- Born: Fraser Stuart Ayres 1980 (age 45–46) Leicester, England

= Fraser Ayres =

English actor (born 1980)

Fraser Stuart Ayres (born 1980) is an English actor, best known for his role as Clint in the BBC comedy series The Smoking Room.

Ayres first joined the youth core at the Haymarket Theatre in Leicester and has done other television including Bella and The Boys, Unconditional Love, London's Burning, The Vice and Trail of Guilt. His stage work brought him Best Actor awards for his performance in The People Next Door and he has also starred in Ramayana, Telling Tales, Four and Bluebird, Workers Writes, Vurt, Sandman, and the world premiere of Philip Ridley's Mercury Fur. His film work includes Revenger's Tragedy, Intimacy, It Was An Accident, Speak Like A Child, Dinner For Two, Rage, and Kevin & Perry Go Large. He played "Ray" in the BBC Three drama pilot West 10 LDN (also known as W10 LDN). In 2007, Ayres appeared in Little Miss Jocelyn and in 2011, he starred in the one off BBC Christmas show, Lapland. In 2015 Ayres appeared as Theo Bainbridge in the ITV series Midsomer Murders episode 17.2 "Murder by Magic".

In 2016, Ayres joined the cast of the Talawa Theatre Company and Royal Exchange Manchester co-production of King Lear.
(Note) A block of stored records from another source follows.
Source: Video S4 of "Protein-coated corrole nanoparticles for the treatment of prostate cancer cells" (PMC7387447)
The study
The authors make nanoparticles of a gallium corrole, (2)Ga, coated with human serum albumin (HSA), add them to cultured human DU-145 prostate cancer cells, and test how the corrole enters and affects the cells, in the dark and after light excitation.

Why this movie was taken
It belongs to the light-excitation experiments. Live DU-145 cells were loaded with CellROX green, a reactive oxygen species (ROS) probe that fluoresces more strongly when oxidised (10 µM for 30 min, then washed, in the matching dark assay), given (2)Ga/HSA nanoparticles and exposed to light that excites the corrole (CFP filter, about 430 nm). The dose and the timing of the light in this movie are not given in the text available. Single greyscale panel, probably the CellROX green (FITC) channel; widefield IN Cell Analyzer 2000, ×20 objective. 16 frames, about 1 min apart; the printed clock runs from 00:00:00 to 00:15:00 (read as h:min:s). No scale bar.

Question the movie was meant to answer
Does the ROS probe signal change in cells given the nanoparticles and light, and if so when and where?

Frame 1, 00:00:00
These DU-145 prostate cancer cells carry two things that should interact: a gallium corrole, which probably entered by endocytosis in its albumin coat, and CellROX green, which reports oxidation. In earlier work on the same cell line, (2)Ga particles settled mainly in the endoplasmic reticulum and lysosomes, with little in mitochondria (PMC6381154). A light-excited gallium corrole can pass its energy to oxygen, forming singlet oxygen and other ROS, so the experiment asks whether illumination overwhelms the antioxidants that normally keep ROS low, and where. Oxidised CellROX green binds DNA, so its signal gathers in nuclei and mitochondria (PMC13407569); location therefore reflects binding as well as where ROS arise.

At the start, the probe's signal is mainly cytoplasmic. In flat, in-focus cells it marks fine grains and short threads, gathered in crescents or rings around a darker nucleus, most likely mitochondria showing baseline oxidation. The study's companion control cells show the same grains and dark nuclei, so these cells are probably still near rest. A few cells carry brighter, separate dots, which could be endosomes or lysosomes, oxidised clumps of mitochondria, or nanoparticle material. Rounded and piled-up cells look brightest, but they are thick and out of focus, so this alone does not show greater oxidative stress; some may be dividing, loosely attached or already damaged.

The Daily Telegraph praised "Fraser Ayres’s chillingly sociopathic Edmund, the amoral face of an emerging, modern calculating politics", while '"The Guardian said "Ayres is one of the most dangerously unstable Edmunds of recent times". The Manchester Evening News noted that "Fraser Ayres near re-writes the scale of Edmund's anger towards his illegitimate father the Earl of Gloucester (Philip Whitchurch)".

During 2017 he was cast in the part of Rich Collis, a menacing drug dealer and money launderer, in the long-running ITV continuing drama Coronation Street.